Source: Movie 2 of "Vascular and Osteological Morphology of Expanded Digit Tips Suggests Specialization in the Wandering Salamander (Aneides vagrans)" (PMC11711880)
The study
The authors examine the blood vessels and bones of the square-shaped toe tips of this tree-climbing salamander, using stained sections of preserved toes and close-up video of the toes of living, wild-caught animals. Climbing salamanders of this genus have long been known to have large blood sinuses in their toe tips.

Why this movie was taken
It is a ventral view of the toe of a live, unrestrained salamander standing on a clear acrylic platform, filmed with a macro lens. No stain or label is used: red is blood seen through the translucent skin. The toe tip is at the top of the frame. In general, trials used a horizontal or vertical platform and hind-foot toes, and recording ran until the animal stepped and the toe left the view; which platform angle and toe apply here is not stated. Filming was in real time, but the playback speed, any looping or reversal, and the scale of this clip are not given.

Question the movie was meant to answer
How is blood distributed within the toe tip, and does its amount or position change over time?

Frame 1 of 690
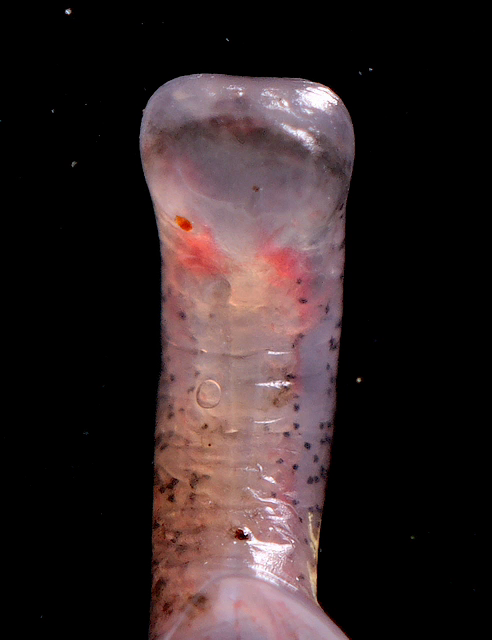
The toe of this wandering salamander ends in a square, translucent pad. Blood sinuses, known to be large in this genus's toe tips, lie under the skin around the terminal bone, probably fed and drained by vessels running along the sides of the digit. Wandering salamanders are lungless plethodontids, so their thin, moist skin also exchanges gas with blood close to the surface. Haemoglobin provides the contrast: redness reports how much blood lies near the ventral surface, though not its pressure or flow speed. The sinus volume should depend on the balance of arterial inflow, venous outflow and pressure on the pad, whether from contact with the platform or from the tendons and tissues within. The movie asks whether that volume changes while the animal stands.

At present the pad holds little visible blood. Its broad centre is pale grey, with only a faint blush on one side and a trace of red toward the tip. Blood is instead concentrated in two patches at the pad's base, either side of the pale midline, and a thin red streak along one flank of the digit is probably a vessel. Contact may be squeezing the pad empty, or inflow may be restricted; one frame cannot separate these. The dark specks along the flanks are mostly skin melanophores.

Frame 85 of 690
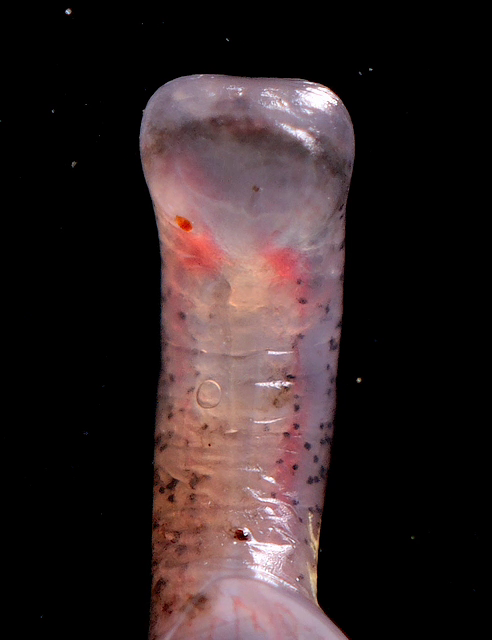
The pad's filling has barely begun while the salamander holds the toe still. The faint blush along one side deepens slightly and steadily, while the broad centre and the opposite side do not visibly gain. The toe's outline does not change, so no visible step or bend moves this blood.

The clearer change is in the vessel along the flank opposite the blush. It fills as a front advancing from the foot toward the pad: the stretch nearest the foot reddens first, and the stretch just behind the pad is still pale. The rise is steady, with no obvious pulse. On the other flank, just behind the pad, denser streaks of blood travel the same way, at about a hundredth of the toe's width per frame. Both flanks therefore carry blood toward the pad, at least in these stretches, which suggests supply routes, though arteries cannot be identified by sight.

Both basal patches persist, but they are not simply stagnant pools. Through the patch opposite the blush, irregularities in redness move away from the tip, so it is probably part of a return route. A pale pad may thus still be perfused, with contact pressure or high resistance keeping its blood volume small.

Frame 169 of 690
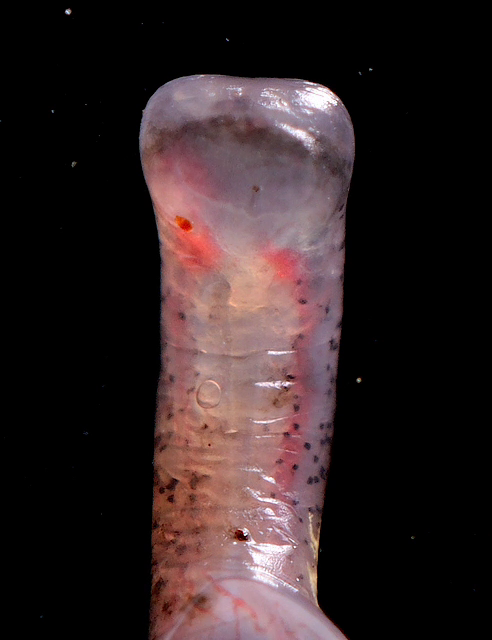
Blood is now clearly collecting in the pad, but only along one side. The faint blush there deepens gradually and spreads a little toward the tip and inward, while the pad's centre stays pale and the opposite side turns slightly paler. The sinus therefore fills unevenly, perhaps because contact pressure is lower along that edge or because the blood spaces there open more readily.

Blood also increases farther down the toe. The front in the vessel on the side opposite the blush has advanced farther from the foot toward the pad, the other flank reddens slightly, and fine branching vessels in the skin at the toe's base stand out more clearly. Because the pale tissue of the shaft keeps its tone, a lighting change is unlikely. A front coming from the foot points to more blood reaching the toe, perhaps through vessels opening upstream, although slower drainage could add to it.

The toe's outline stays fixed, so no visible movement drives the filling, though a small change in load or tendon tension could go unseen. The basal patch beside the blush keeps its redness and the other fades only slightly, so the patches are not simply emptying into the pad.

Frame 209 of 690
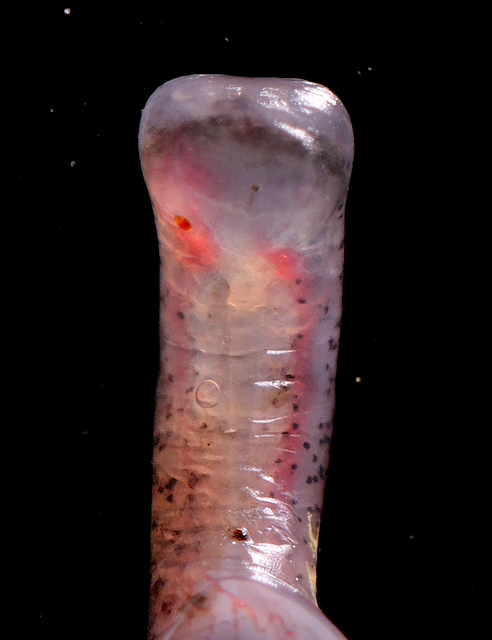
The pad's blood space continues to fill slowly along the same side. The blush there is slightly deeper and reaches a little farther inward, with the gain spread through the interval, but the centre and opposite side remain pale. Blood has not spread freely across the pad, so the sinus is probably partitioned, or still pressed closed over most of its area. Contact pressure and tissue structure cannot be told apart here.

The vessels along the digit also hold more blood. The filling front on the flank opposite the blush has now come close behind the pad, and the other flank is redder too, so the supply path is filling along with the pad's edge. The pad on that opposite side has not yet gained, so reaching the pad's base is not by itself enough to fill it. Both basal patches keep about the same redness, which leaves little room for the blush to come from them by local transfer. The toe still holds its posture, which leaves changes in vessel tone, venous outflow or unseen loading as candidate causes.

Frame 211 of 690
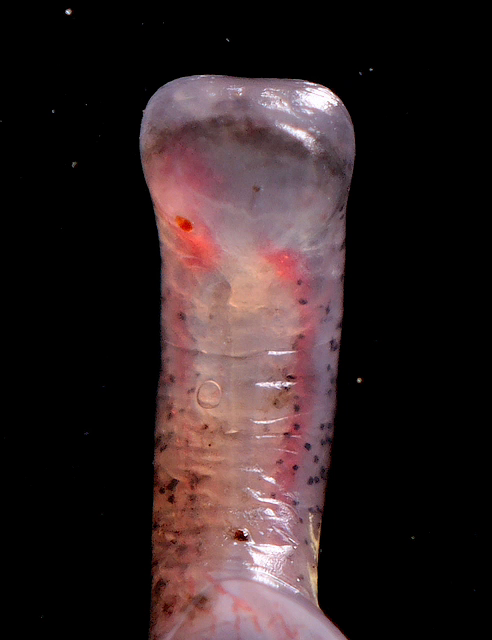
Blood distribution in the toe did not visibly change over these two frames. The blush along one side of the pad keeps its extent and inner edge, the centre and opposite side stay pale, and both basal patches and flank vessels hold about the same amount of blood. The patches look slightly crisper, but so does the surrounding skin, so this is not evidence of added blood.

The toe has not stepped or slid either: it shifts very slightly together with the specks around it, which points to movement of the view rather than of the digit. The partial filling therefore holds steady over this short interval, with no sudden surge or emptying. That fits the gradual filling seen earlier, but the interval is too brief to tell whether inflow has paused or is simply too slow to register, or to test for a heartbeat rhythm.

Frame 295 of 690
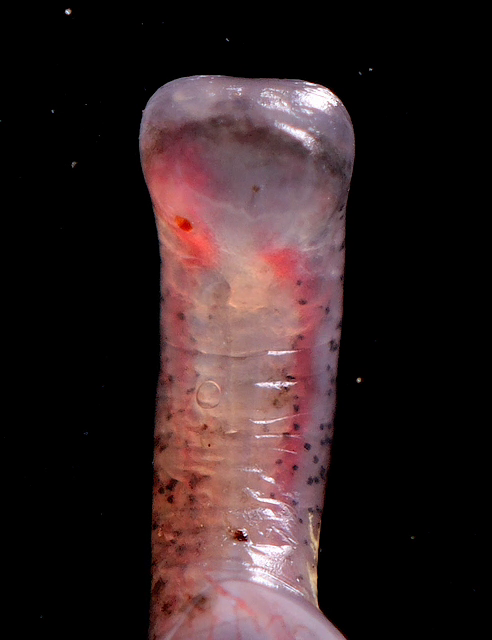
The pad keeps gaining blood while the toe holds its posture. Along the side that filled first, the blush deepens strongly and spreads modestly inward and toward the tip, with most of the deepening in the first half of the interval. As that rise slows, the other side begins: a faint pink tinge appears late near the opposite edge, while the centre stays mostly grey.

The basal patch on that opposite side also broadens and reddens, mainly in the second half, and the flank vessel on that side looks fuller along its whole visible length. Both pad and base therefore gain blood, which argues against simple transfer from the basal patches. More inflow than outflow fits better. Denser streaks of blood still travel toward the pad along both flanks, and faster per frame than before on the side that filled first, so rising supply is likely; restricted venous drainage or unseen easing of contact pressure could help. The slow, cumulative rise without clear pulses suggests a compliant blood space filling over many frames, still unevenly, as partitioning or local compression would produce.

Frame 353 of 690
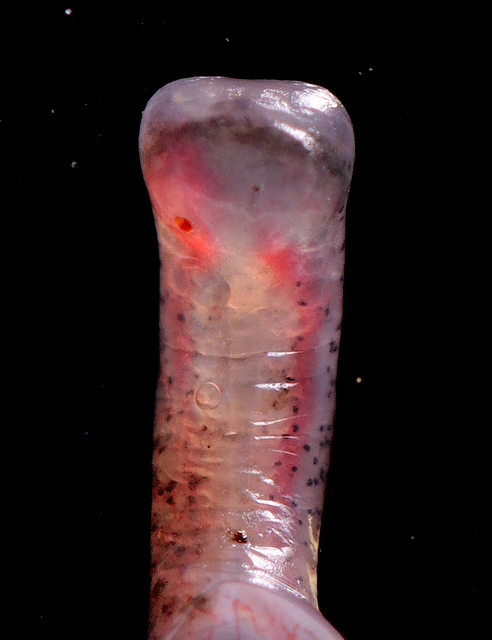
The blood space is still filling slowly, and the side that lagged now joins in more clearly. Its basal patch reddens and gains a faint, diffuse extension toward the pad, building from early in the interval and a little more slowly later. On the leading side, the blush deepens and merges more continuously with its own basal patch, while its inner edge advances only a little and the pad's centre stays grey.

The redness of the lagging patch grows toward the pad, but the blood within it still streams the other way, away from the tip. The extension is therefore probably a return channel widening as more blood passes through the tip, rather than blood entering the pad there. The flanks still carry blood toward the pad and stay full, so the pad is not gaining blood by visibly emptying them. Inflow along the flanks and return through the basal patch would explain this, with the central region still compressed or harder to open. The toe barely shifts until the last frames, when the shaft starts to draw back slightly; vessel tone, venous outflow or subtle unloading remain possible drivers.

The compact orange-red spot at the pad's base stays fixed as blood redistributes; it is possibly an embedded mite larva, known from other plethodontids, rather than pooled blood.

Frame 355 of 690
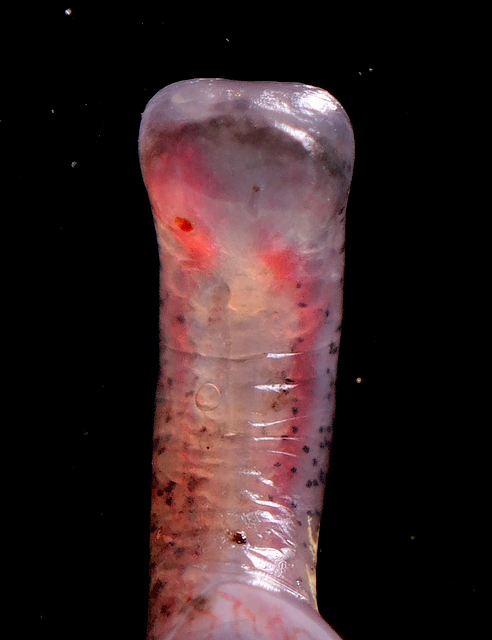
The salamander gives its toe a small tug while the blood stays as it was. The tip's distal margin and the creases and pigment marks of the shaft draw back slightly toward the foot, completing a movement that had just started, while the mark in the pad and the surrounding specks stay put. The digit itself is therefore moving behind a planted pad. A small change in tendon tension or in the pull of the foot would do this, although neither can be seen.

Blood has not responded visibly. The leading side's blush keeps its extent and its continuity with the basal patch, the lagging side's faint extension neither advances nor retreats, and the pad's centre stays grey. Small differences in redness along the flank vessels are no larger than frame-to-frame variation, so they do not show a pulse. The sinus remains partly filled and uneven, with any continuing inflow too slow to register over so short a time.

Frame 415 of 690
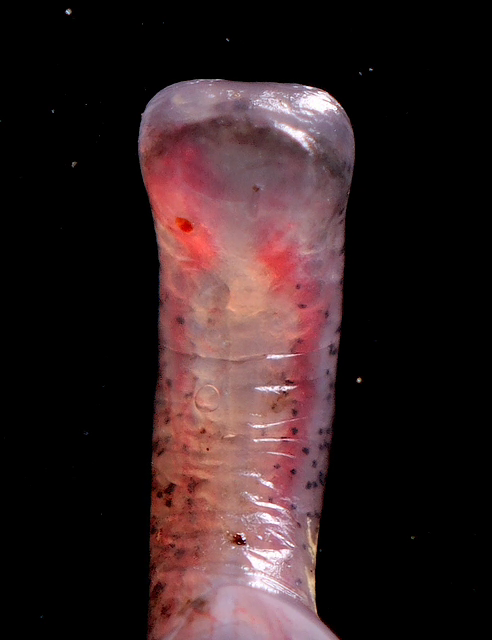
The lagging side of the pad is now gaining blood more definitely. Its basal patch reddens and its streaky extension reaches farther into the pad, building up over the interval and clearest in its second half. Separate streaks suggest several small channels or spaces between tissue strands rather than one advancing front, though skin texture could also break up the colour. Blood in this region still moves mainly away from the tip, so these are probably return channels widening with the flow. The leading side deepens only slightly and its inner edge creeps toward the still-grey centre, so that side may be nearing the volume its local pressure and tissue stiffness allow.

The supply has quickened. On the leading side's flank, just behind the pad, streaks of denser blood travel toward the pad about three times as fast per frame as before frame 209, and the flank vessels stay full. Greater inflow therefore fits better than transfer from the digit.

The shaft and tip margin hold the position they took in the small tug at frame 355, with only a slight further creep toward the foot. At the toe's base the rounded pale tissue shifts slightly and its fine vessels become less distinct; the foot may be adjusting its posture there, or the vessels blanching, and defocus could contribute. No link to the pad's filling is established.

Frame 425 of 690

- _Problem to work on_:
Tally the lines of the listing above that include the word "amount". Answer with the number alone.

- _Task output_:
2